Deze uitspraak is gegeven door mr. N.K. Engelbrecht, rechter in ambtenarenzaken te Aruba en uitgesproken ter openbare terechtzitting van maandag 22 maart 2021, in tegenwoordigheid van de griffier.
Tegen deze uitspraak kunnen beide partijen beroep instellen bij de Raad van beroep in ambtenarenzaken.
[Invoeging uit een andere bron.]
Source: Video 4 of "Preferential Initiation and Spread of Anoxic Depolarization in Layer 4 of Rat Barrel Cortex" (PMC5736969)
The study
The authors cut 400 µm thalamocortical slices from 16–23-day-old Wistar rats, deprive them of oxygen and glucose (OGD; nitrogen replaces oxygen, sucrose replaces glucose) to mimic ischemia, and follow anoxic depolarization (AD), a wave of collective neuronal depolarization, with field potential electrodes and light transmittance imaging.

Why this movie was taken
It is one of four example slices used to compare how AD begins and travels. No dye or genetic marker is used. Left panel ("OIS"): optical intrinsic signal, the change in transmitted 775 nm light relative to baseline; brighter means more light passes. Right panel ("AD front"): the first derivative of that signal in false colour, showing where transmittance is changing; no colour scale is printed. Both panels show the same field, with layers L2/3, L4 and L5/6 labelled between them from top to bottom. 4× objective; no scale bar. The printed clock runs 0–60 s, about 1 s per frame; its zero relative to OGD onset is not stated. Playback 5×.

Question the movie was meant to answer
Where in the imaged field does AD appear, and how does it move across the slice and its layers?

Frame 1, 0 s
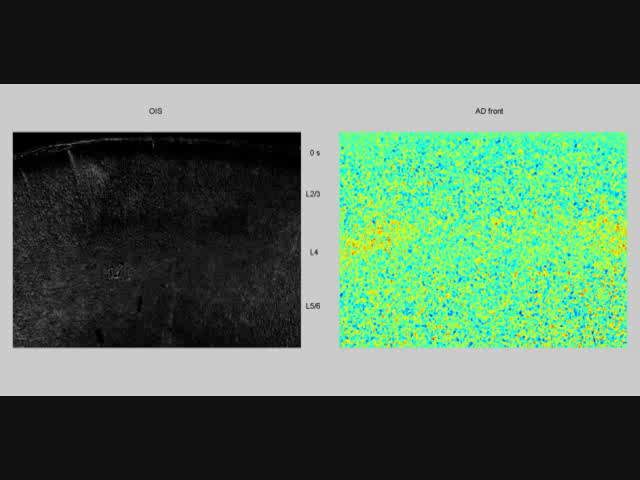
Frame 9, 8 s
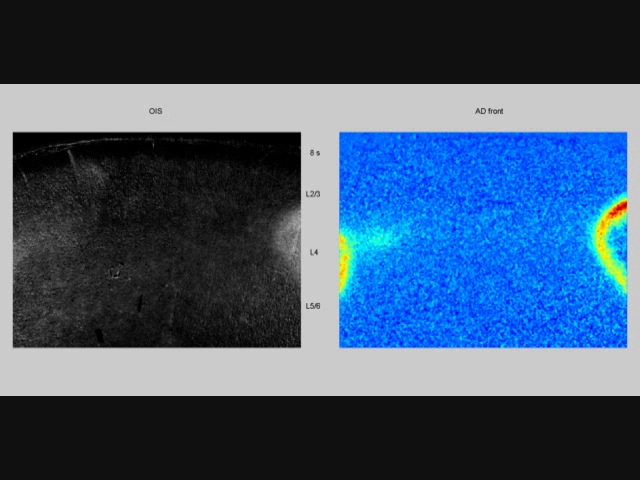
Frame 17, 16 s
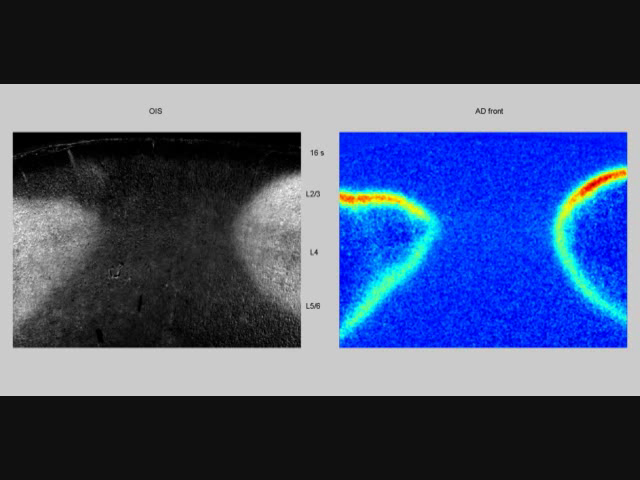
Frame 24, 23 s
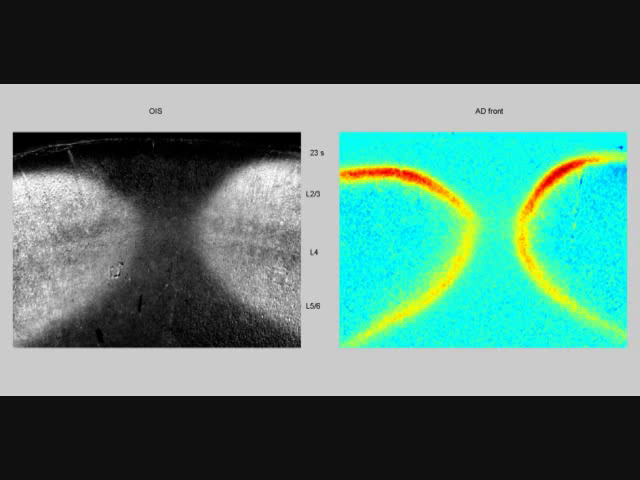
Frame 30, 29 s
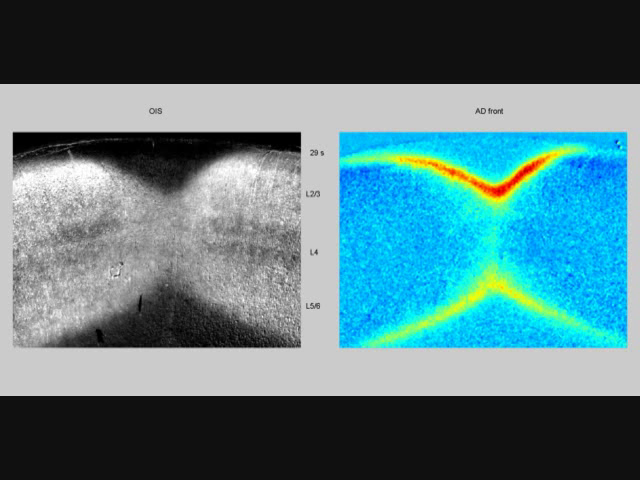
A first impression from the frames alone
AD ignites at a separate focus inside a slowly swelling L4 band, ahead of an approaching front. Seen: a diffuse L4 derivative signal is present from 0 s. It concentrates ahead of the second edge front by 8 s and becomes a small closed ring by about 10 s, which then merges with the edge front. A simple travelling wave would not leave less-changed tissue behind its leading point. Inference: upper L4 cells reached threshold locally, perhaps helped by K+ already raised in L4 or by K+ diffusing from the nearby front. A local patch could behave as a barrel-sized unit, but no barrels are identified.

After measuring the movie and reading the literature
A possible second ignition point in layer 4
In an oxygen-starved slice of rat cortex, a small layer 4 spot just ahead of an incoming wave brightens fastest about a second before the tissue between them; this looks like a separate ignition, but a lopsided single wave is not excluded because the lead nearly disappears under a plain brightness threshold.

Anoxic depolarization is usually pictured as a wave that starts somewhere and sweeps on. Here two waves enter from the left and right edges, and the first reader saw a small ring just ahead of the left one and proposed separate ignition in layer 4.

First, what cannot be shown: no electrode, potassium probe or barrel stain is at this spot, and an optical test came out against a strong reading. With a fixed brightness criterion the patch leads its surroundings by only 0-0.26 s, and with the early ramp removed by 0.02-0.21 s. A simulated front forced to be continuous in brightness still reproduces the ring's timing minimum (0.94 s), so that minimum alone cannot exclude one wave crossing an unusual patch.

The ring itself is real, at 1 of the 2 edge fronts. It follows a weak layer 4 band and a blob, and has a quiet centre by frames 12-13, touching the front throughout. Pixels in a patch about 200 by 110 um rise fastest 0.95 s before the lowest bridge to the edge front, stable to noise. The start of the upstroke gives 1.1 s, and fits that ignore brightness scale and a linear ramp give 0.57-0.94 s. A slope bump precedes the front in frames 8-9. One wave would need about 13 mm/min to reach the patch, then slow to 2.7; the paper gives 1.7. I put local ignition at 0.55, a continuous fast tongue at 0.3, and a wave from another depth at 0.13.

Of five other movies, two show a robust near-front second minimum (Videos 1 and 5), one a fragile one (Video 3, zero at 4 of 12 settings), and two none (Videos 2 and 7). Only Video 5 stays clear under fixed brightness as well. I claim nothing about the paper's other slices.

The band is also there: 2.4-3.3 gray/s at the patch against at most 1 in central layer 4. Swelling, potassium or a barrel as its cause is untested, and the DIC picture resolves no barrel there.

The nearest known paper is the source. It reports initiation in one or several layer 4 barrels, and Figure 3D plots this ring at 7'49", but the text classes the slice as igniting outside the window on both sides. All six figures were viewed. What is left as new is modest: a measured, and not yet decisive, inner timing minimum in a slice classed otherwise. Paired electrodes and barrel staining would settle it.

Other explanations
1) One continuous wave running fast along L4, whose tip looks like a ring because the patch has a smaller and earlier-saturating brightening. About 0.3. For: fixed-brightness and ramp-subtracted maps, low patch amplitude, brightness-continuous simulation giving 0.94 s. Against: template fit free of gain and linear ramp 0.57-0.94 s; slope bump at frames 8-9; implied 13 mm/min.
2) A wave arriving from another depth of the 400 um slice. About 0.13; untestable in a transmitted-light projection.
3) Potassium from the approaching front sets off the patch (a helper of ignition, not exclusive). Compatible with a ramp strongest toward the left edge; no potassium measured.
4) Display artefact or noise. <0.02: found in the gray panel, negligible saturation or clipping, stable under resampling.

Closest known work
PMC5736969 (source, opened): the nearest known. Same slice and figure, ring plotted, multi-barrel L4 initiation reported. Left as new: a measured second timing minimum inside a slice classed as igniting only outside the window, with its limits.
PMC8094470 (opened, keyword passages): OGD foci in parietal/temporal cortex of rat slices; no L4 focus ahead of a front in the passages read.
PMC6305551 (opened, keyword passages): same group and preparation, tissue swelling; no second foci in the passages read.
PMC10034194 (opened, keyword passages): neonatal aSD; none in the passages read.
PMC13607438 (not opened, abstract opening): multifocal SD from seizures in vivo.
PMC3430631 (not opened, abstract opening): spectral optical signals of hypoxic SD.

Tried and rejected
Simulated continuous front aligned on steepest rise: not decisive, superseded by the brightness-aligned version, which went against a strong reading. Fixed brightness, fixed slope and ramp-subtracted onset: little or no minimum, kept as counter-evidence. Colour panel inverted to values: autoscaled per frame, weak bump. Dark end-state patches as barrels: overlap by eye only, not used. Spurious minima outside tissue and at cuts in Videos 5 and 7 ignored. The cropped Video 7 test found no minimum because its focus is the earliest point in the crop; the full field shows it. Literature searches found no direct match.

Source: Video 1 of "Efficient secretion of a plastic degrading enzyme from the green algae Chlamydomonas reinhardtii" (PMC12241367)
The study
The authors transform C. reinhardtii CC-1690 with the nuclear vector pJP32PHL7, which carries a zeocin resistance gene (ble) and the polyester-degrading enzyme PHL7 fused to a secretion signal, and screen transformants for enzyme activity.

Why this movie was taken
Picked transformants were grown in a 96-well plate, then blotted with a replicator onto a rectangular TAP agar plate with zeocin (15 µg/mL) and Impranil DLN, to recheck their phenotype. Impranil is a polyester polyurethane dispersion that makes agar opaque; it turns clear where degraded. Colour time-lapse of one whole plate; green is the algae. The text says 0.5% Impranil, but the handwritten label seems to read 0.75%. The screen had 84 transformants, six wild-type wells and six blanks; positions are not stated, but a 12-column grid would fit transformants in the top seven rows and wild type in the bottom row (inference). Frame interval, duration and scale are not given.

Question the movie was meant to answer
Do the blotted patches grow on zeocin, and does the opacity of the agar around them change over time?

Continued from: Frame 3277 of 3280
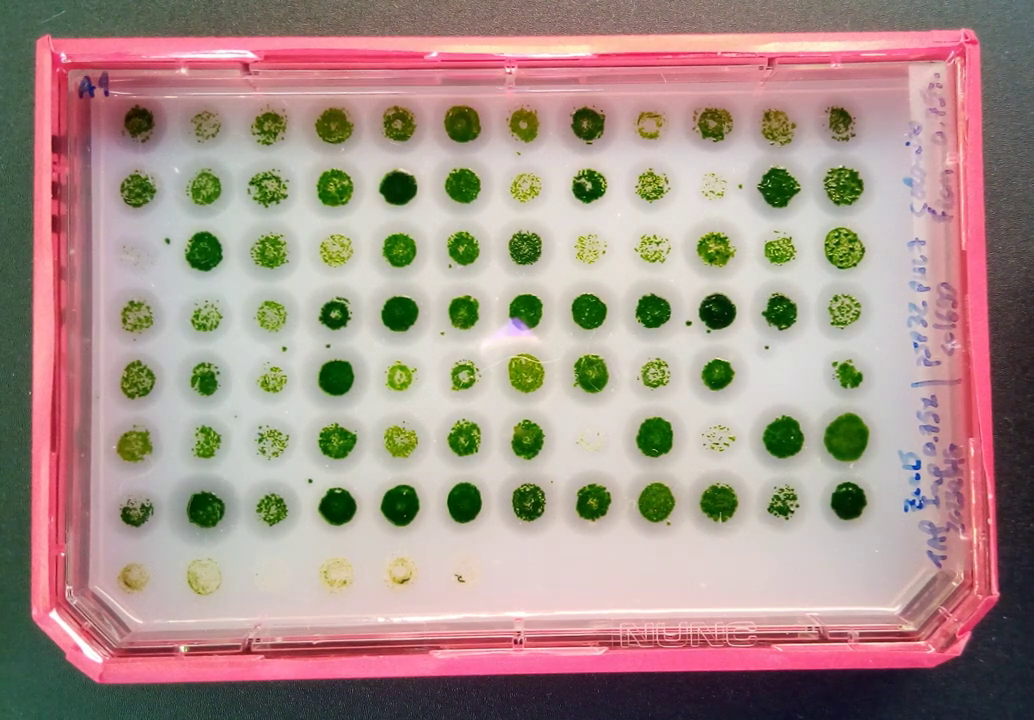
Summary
*Chlamydomonas* transformants made two separable responses: growth on zeocin, which reports Ble protection, and later loss of agar opacity, probably from secreted PHL7 hydrolysing Impranil. No real time scale is given. No patches were visible at frames 1 and 92; by 295 cells had greened on the replicator grid. The typical transformant then doubled its absorption about every 130 frames until about 967, slowed through 1569 and reached a plateau near 2100.

The presumed wild type grew at first almost as fast, fell behind by 855 and peaked between about 1020 and 1610, depending on the patch. It then bleached continuously, to straw-coloured by 2563 and almost colourless in places at 3277.

The first clear halo, around the second seventh-row patch, developed between 1156 and 1569. From then on halos deepened and widened to the end: the typical margin went from about 2% darker than distant agar at 1604 to 4% at 2395 and 9% at 3277. The strongest went from 5% to 19%, its edge moving from about 0.6 to 2.2 mm beyond the cells if the grid has the usual 9 mm spacing. Enzyme accumulating and diffusing after biomass builds would explain that delay.

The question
Growth is answered clearly. Nearly all presumed transformants grew by frame 1604; one fifth-row position stayed blank and one third-row position held only specks. The presumed wild type failed after early greening (855, 1604, 2395, 3277). Its identity rests on position, but sister plates from the same enzyme work use exactly this layout (PMC12002436).

Opacity also changed, clearly and progressively. The agar was milky beside patches at 855, and by 3277 all 79 patches dense enough to measure had halos. Clearing was partial and slow. Blanks, the empty fifth-row position and the presumed wild type showed none.

Whether PHL7 caused this is largely but not fully answered. Halos follow biomass, expand after growth stops, surround patches smoothly and darken all colours about equally, as expected from lost scattering rather than leaked pigment. The near-universal halos would also fit preselection: in a related protocol, colonies already showing halos were picked (PMC11785195). However, dying wild type cannot control for the effects of living cells, and no resistant line lacking PHL7 is identified.

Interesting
1. Halo strength follows cell mass only loosely (rank correlation about 0.45 at the end). Speckled fourth-row patches have distinct halos, whereas the very dense second-row leader and the fourth to sixth seventh-row patches have weak ones. One tiny off-grid colony below the next-to-last fourth-row patch makes its own spreading ring, while others of similar size make almost none (1926 to 3277). The ranking hardly changes from 2395 to 3277, as expected if secretion is a property of each clone. I am moderately confident. Genotyping, PHL7 immunoblots and esterase assays per cell would test this.

2. Presumed wild-type cells gain eightfold or more in absorption from 295 to their peaks before bleaching. In other work zeocin blocks division but not cell enlargement, and viability falls to about 1% after twelve hours (PMC6678277). Growth without division could explain much of this gain, but gains above twentyfold in several patches suggest some divisions as well. Bleaching is clear; the mechanism is a guess. Cell counts, viability stains and replating over time, with and without zeocin, would test it.

3. Many transformant patches become separate microcolonies instead of even lawns (855, 1604). They enlarge until about 2100, and many stay separate to the end. Variable *ble* silencing or mixed picks could leave only some cells resistant, but sparse transfer is equally possible. My confidence is low. Plating equal cell numbers with and without zeocin, then retesting and genotyping subclones, would distinguish these.

Daarbij dient de volgende termijn in acht te worden genomen:
  • Als de indiener van het hoger beroep of zijn gemachtigde bij de uitspraak aanwezig is geweest: binnen dertig dagen na de dag van de uitspraak;
  • In de andere gevallen: binnen dertig dagen na de dag van de toezending of de terhandstelling van een afschrift van de uitspraak.
Het beroepschrift moet worden ingediend bij:
De griffie van de Raad van Beroep in ambtenarenzaken
J.G. Emanstraat 51
Oranjestad
Aruba
U wordt verzocht bij het indienen van het beroepschrift het volgende in acht te nemen:
1. Leg bij het beroepschrift een afschrift over van deze uitspraak;
2. Onderteken het beroepschrift en vermeld het volgende:
a. de naam en het adres van de indiener of de gemachtigde,
b. de datum van ondertekening,
c. waartegen u in hoger beroep komt,
d. waarom u het niet eens bent met deze uitspraak (de gronden van het hoger beroep).
Voor het instellen van beroep is geen griffierecht verschuldigd.